Ja akurat zauważam ciekawą właściwość - o ile dla programistów miejsca pracy JESZCZE się znajdą (i będą to JESZCZE miejsca, gdzie da się zarobić godziwie i uczciwie), o tyle administratorzy w Krakowie (i głównie Ci z Krakowa) mogą myśleć o wyniesieniu się z tego miasta. Podziękujcie kolegom z województw sąsiednich - ostatnio oczekując na rozmowę kwalifikacyjną przysłuchałem się, jak dwaj koledzy z Rzeszowa rozmawiali o tym, który dłużej wracał po świętach. O ile jestem zwolennikiem otwartości i przepływu kapitału ludzkiego, o tyle nienormalną rzeczą jest, że większość lepszych stanowisk w tym mieście piastują osoby, które podatki płacą gdzie indziej.

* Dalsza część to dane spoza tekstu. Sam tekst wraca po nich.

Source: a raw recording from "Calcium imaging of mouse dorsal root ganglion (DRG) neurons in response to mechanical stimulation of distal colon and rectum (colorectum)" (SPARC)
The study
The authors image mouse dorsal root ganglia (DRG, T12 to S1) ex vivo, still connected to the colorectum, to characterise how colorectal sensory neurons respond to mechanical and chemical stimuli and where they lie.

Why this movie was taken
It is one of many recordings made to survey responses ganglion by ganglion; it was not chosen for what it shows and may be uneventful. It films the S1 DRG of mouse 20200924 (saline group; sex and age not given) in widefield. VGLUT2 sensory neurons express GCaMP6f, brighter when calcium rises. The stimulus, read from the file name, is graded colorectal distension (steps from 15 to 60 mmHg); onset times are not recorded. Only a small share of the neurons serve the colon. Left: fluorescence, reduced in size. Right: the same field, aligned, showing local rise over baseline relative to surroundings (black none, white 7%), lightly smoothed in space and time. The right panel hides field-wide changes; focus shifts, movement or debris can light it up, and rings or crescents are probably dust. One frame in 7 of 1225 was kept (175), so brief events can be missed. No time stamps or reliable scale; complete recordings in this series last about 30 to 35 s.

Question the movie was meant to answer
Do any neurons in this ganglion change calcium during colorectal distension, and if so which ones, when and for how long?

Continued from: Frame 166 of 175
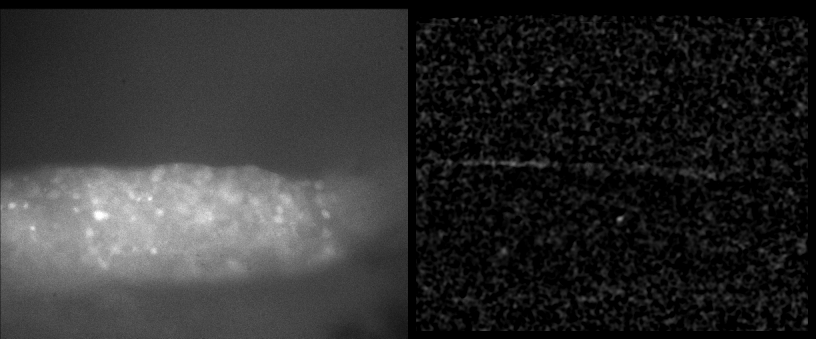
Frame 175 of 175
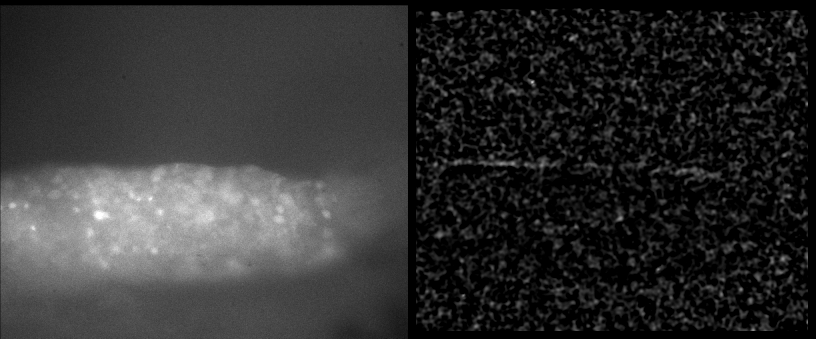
The mid-ganglion soma's prolonged calcium elevation dips but does not end. Its GCaMP6f signal strengthens once more within roughly half a second, to about 7% above baseline, probably from a few further spikes, then falls by nearly half over about another half second. It stays above baseline and seems to rise again in the last moments, though flicker is greatest there. Renewed firing explains this pattern better than slow extrusion alone. The ganglion shifts slightly just as the signal falls, and the margin and a speck outside strengthen, so displacement may exaggerate the dip.

The soma beyond the bright cluster brightens again late in the recording, with its decay unseen; part of that may follow the shift. No other neuron clearly joins.

Across the recording, the first bursting neuron gives the clearest transients, all starting during the first two of four increasing pulls on the ganglion, and is the best candidate for a distension-evoked response. The mid-ganglion soma is most active after the last load has been released, so it is more probably spontaneous or an after-effect. Without a pressure trace neither can be assigned a threshold.

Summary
The S1 ganglion houses sensory somata whose axons run from pelvic organs to the cord. Spikes that invade a soma open calcium channels, so GCaMP6f brightens, then dims as calcium is buffered and extruded. Times assume about 35 s in total.

The ganglion was pulled four times, further each time (about 1 : 1.6 : 2.2 : 3.2), for about 5 s each with about 1.6 s of slack between: frames 8 to 31, 40 to 64, 73 to 96 and 105 to 129. This matches the lab's published series of 15, 30, 45 and 60 mmHg for 5 s each (PMC6513768). A neuron toward the far end fired two bursts in the first pull and one in the second, then stayed silent. A lower-margin soma fired in short bouts in the second, third and fourth pulls, and weakly in slack periods. A soma beyond the bright cluster fired around the third pull. A mid-ganglion soma became active from about frame 89 and most strongly after the last release.

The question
Yes: a few neurons change calcium, and one is probably distension-evoked. The far-end neuron rose 10 to 16% (frames 17 to 39 and 45 to 50), starting about 1 to 2 s after each of the first two pulls. In a second recording of this ganglion the same cell repeats this pattern, which few random time shifts match (about 2%). The lower-margin soma and a broad lower-edge soma (frames 73 to 96 especially) are weaker candidates. The lower-edge site is more active under load in all three recordings, but lies where displacement adds signal. The beyond-cluster and mid-ganglion somata fire without regard to load and look spontaneous or after-effects. The far-end lower-margin spots follow displacement. Pressure was not recorded, so step values and colonic identity are inferred.

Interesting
1. The ganglion's own movement records the stimulus. The four-step pattern recurs at the same frames in two other distension recordings of this ganglion and is absent from a mucosal-shear recording of another ganglion. Confidence is high for timing, moderate for pressure values. A synchronised pressure trace would confirm it.

2. The far-end neuron responds to the weakest loads and not the strongest. Blur is too slight to hide such bursts. Published low-threshold afferents answer all four pressures and high-threshold ones only the higher three (PMC6513768), so it fits neither class. It could adapt, answer a contraction triggered by early filling, or fail to conduct spikes to the soma. Confidence is high for the silence, low for the cause. Presenting the steps in reverse or random order, with gut-motility imaging, would separate these.

3. The lower-margin soma's bouts shift between recordings: mainly the second load here, mainly the fourth in the other. This could be a high-threshold afferent firing a few unreliable spikes, or spontaneous firing. Confidence is low. Many repeated steps and no-distension controls would decide.

Kraków też ma swoich specjalistów - tyle, że są oni na bezrobociu albo już poza miastem :).
Jeśli chodzi o miejsca pracy - to jakie mamy w Krakowie możliwości? Na palcach obu rąk możemy policzyć korporacje - IBM (ostatnio w internecie głośno o aferze związanej z traktowaniem tam pracowników), Comarch (wszyscy wiedzą, jakie są opinie i jaka jest prawda), Capgemini (outsourcing), Motorola (adminów i sieciowców nie potrzebują, bo support zapewne w Indiach), Sabre (j/w)... Coś pominąłem?

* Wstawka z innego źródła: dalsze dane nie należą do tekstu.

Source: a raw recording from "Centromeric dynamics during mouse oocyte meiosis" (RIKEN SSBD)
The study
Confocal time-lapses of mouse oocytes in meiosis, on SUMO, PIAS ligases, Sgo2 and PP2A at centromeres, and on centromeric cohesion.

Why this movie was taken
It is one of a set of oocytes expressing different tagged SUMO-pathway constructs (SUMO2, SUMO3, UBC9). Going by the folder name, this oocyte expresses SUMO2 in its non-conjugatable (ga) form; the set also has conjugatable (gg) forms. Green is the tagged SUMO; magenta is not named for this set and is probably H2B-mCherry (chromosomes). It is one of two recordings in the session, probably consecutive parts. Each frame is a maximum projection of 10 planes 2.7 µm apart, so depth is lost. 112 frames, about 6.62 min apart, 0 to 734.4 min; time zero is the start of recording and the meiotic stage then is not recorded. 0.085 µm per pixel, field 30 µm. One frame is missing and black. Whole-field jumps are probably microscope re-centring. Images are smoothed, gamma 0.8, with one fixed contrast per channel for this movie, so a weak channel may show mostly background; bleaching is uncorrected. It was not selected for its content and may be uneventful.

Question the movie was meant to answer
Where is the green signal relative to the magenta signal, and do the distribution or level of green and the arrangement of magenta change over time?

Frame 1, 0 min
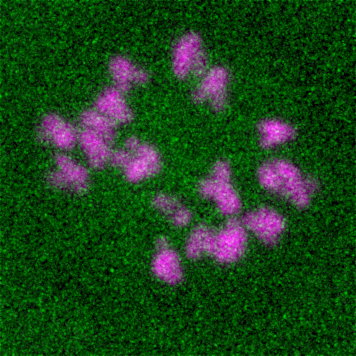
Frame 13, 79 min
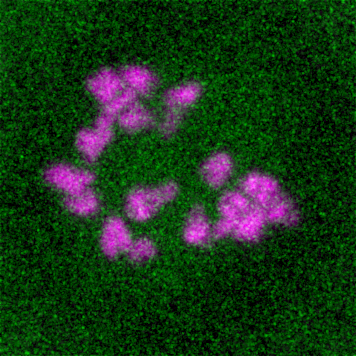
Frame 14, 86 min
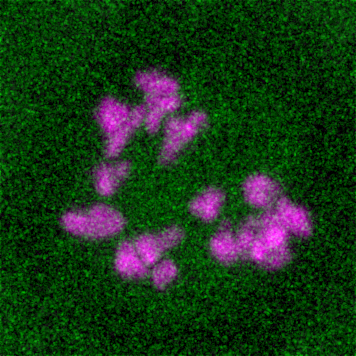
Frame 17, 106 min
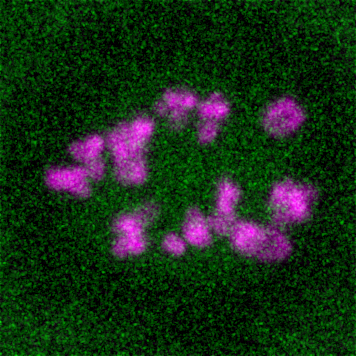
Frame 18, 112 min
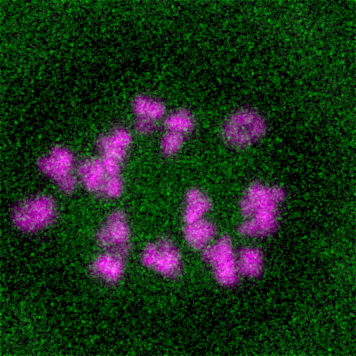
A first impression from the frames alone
Non-conjugatable SUMO2 falls through meiosis I, then rises strongly from anaphase I into metaphase II. The frames show SUMO2 dimming to a low at about 384-404 min, starting to recover before homologues part, and ending in metaphase II at the brightest level of the recording. Uncorrected bleaching cannot produce a rise. Presumed H2B does not rise in parallel and looks no brighter at 734 min than in meiosis I. It is inferred that continued translation of injected RNA, lower turnover after APC/C activation, or movement of the imaged volume toward the cortex could each contribute. Other ga oocytes from this set are reported to brighten around anaphase I, so a stage-linked change is plausible.

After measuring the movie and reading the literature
SUMO2 glow dips, then climbs, without needing division
In four of four mouse eggs carrying a SUMO2 that cannot attach to other proteins, the green signal fades (only slightly in one) and then climbs; the climb starts before the chromosomes separate in all three that divided and also happens in the one that shows no separation, so division is not needed, but the cause was not tested.

Untested first: the cause. There is no inert co-expressed protein, no bleaching control, no block of synthesis or degradation, and no raw depth information, so mechanism is inference throughout.

What is seen is that the first reader's curve is real. In the main oocyte green in bright cytoplasm falls from 57 to 21, lowest near 397 min, then climbs to about 168 by 734 min. The chromosome label stays near 122, 117 and 131, apart from a telophase peak. A late rise appears in 4 of 4 SUMO2ga oocytes. The early fall is clear in three (51-73%) and only 11% in L2. Bleed-through and saturation are excluded. Clipping of dark pixels and maximum projection make fold changes approximate, and a dark zone around the spindle exaggerates the fall there.

Position contributes. When the main field re-centres after anaphase, both channels step up within one interval. But at a fixed 6-10 µm from the in-plane edge green still rises 2.9-fold while magenta slips from 131 to 120; this could be measured only in the main movie.

Anaphase is not required. In 3 of 3 SUMO2ga oocytes that divide, green is already 25% above its minimum 40-73 min before homologues part. In the one oocyte with no visible separation by 734 min, L3, green doubles by 424 min with magenta flat and keeps rising. Against a wider claim, in main and L1 most of the rise comes after anaphase, and tagged UBC9 (one oocyte) rises early, falls back, then climbs steeply through anaphase. An added boost at anaphase is therefore not excluded, and APC/C activity in L3 was not measured.

The ordinary reading, about 60% likely, is that the oocyte keeps making tagged protein, presumably from injected mRNA, until synthesis overtakes bleaching or turnover. The late rise is near-linear in main and L3, but less so in L2, L1 fits an exponential slightly better, and the windows were chosen after seeing the curves. Green in the L1 polar body later falls. The nearest paper opened, PMC11190569, shows injected reporters accumulating before anaphase. PMC7070028 counts against: a polyadenylated mCherry brought to plateau overnight stays flat, so the present oocytes must not have been at plateau. Left as new is only this SUMO2ga curve and its unexplained early fall.

The record has no paper text. The probable source, Ding et al. 2018, cited in PMC9194678, could not be read, so whether it plots these levels is unknown.

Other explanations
1) Anaphase or APC/C needed for the rise (about 5%): against, 3 of 3 early onsets and 1 of 1 rise without separation. Weaker form, anaphase adds a boost to an ongoing rise (about 15%): not excluded; the steepest change in main and UBC9 is around anaphase, where the field also moves. APC/C activity was not measured, so activity without visible separation in L3 is not excluded.
2) Optical depth or position as the main cause (about 10%): certainly contributes. For: one-interval step in both channels (main 78-79); UBC9 green falls from about 55 to 27, then more than doubles around spindle reorientation and anaphase; L3 magenta rises 24% and a cell edge appears in its last frames. Against: 2.9x at fixed in-plane distance in main with magenta falling; in L3 green doubles with magenta flat.
3) Shared laser, detector or display drift (about 3%): against, fixed contrast within each movie, magenta flat, +25% onsets spread over 285-450 min on the same clock.
4) Timed turnover specific to free SUMO2 (about 7%): for, a dip in 4 of 4 SUMO2ga (one only 11%) and none at the start of 1 of 1 UBC9; against, one control of unknown expression level and uncorrected bleaching.
Cause of the fall alone: bleaching, dispersal after nuclear breakdown (SUMO3gg nuclear signal is lost in about 10-20 min in L13, a check, probably too fast), exclusion and turnover were not separated.

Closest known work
Nearest: PMC11190569 (passages opened). Injected Ccnb1 and Mos 3'UTR YFP reporters raise their translation rate from 30 min-1 h after nuclear breakdown, before anaphase. Same: a fluorescent protein from injected mRNA rises before anaphase. Differs: CPE-controlled mRNAs, mCherry ratio, no SUMO, no dip. Left as new: only the SUMO2ga level curve itself and its unexplained early fall.
PMC7070028 (passages opened): YFP reporters accumulate; polyadenylated mCherry, held overnight to plateau, does not change significantly. This counts against continued synthesis unless the present oocytes were not at plateau.
PMC8280194 (passages opened): VFP-securin and cyclin B1 destruction aligned to polar body extrusion; different proteins and direction.
PMC9194678 (passages opened): endogenous SUMO2/3 near MII chromosomes, fixed cells, no time course.
PMC5658433 (passages opened): cyclin B reporters; no matching curve in the passages read.
PMC4616058 (abstract only): SENP3 in mouse oocytes.

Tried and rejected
- Magenta bleed-through: rejected, green 0.0 on bright chromosomes in L2 from frame 97.
- Saturation: at most 0.8% of pixels in main.
- In-plane edge distance as sole cause: rejected in main only.
- Anaphase as a requirement: rejected by 3 of 3 early onsets and 1 of 1 undivided oocyte. Anaphase as an added boost: not rejected.
- Projection or clipping as the source: a maximum projection of noisy planes and a clipped black point can distort fold changes and exaggerate the dip, and the projection hides depth. They are unlikely to create the L3 rise with near-flat magenta, but could account for part of every curve. No averaging over cells was used.
- Chromosome enrichment of SUMO2ga: core/shell ratio mostly 1.0-1.4 but below 1 in main mid-meiosis; not claimed.
- SUMO3gg L13: ends in prometaphase, so no control for the rise; suggests '_2' recordings precede '_1' (inference).
- Not run (call limit reached): onset sensitivity to other thresholds.
- All 10 literature searches used; none returned a SUMO2ga level curve in oocytes.

Jeżeli chodzi o ogłoszenia i oferty - ktoś, kto monitoruje stale rynek, wie, jak sprawa wygląda. Otóż zapewne znajdzie tam ogłoszenia od NetArtu (sprytnie ukrywającego się pod agencją, ale tak nieprofesjonalną, że w klauzuli o danych się ujawnili - gratulacje!), Cyclad, Lumesse (oni to sami nie wiedzą, czego chcą) czy Adecco (które bardzo mi zalazło za skórę nieprofesjonalnym podejściem i to już któryś raz, z tym że kiedyś był to inny oddział) rekrutujące np. dla Inpostu czy też inna pewna agencja z Podgórza prowadząca nabór do eCircle (tu akurat pani była bardzo miła, jeśli czyta - a mówiła, że przegląda Goldenline - to pozdrawiam). Zdarzają się ogłoszenia od mniejszych firm, ale one pojawiają się w regularnych odstępach czasu, co też świadczy o tym, że albo rotacja pracowników jest ogromna, albo rekrutacja jest lewa/ustawiona, albo warunki są nie do zaakceptowania.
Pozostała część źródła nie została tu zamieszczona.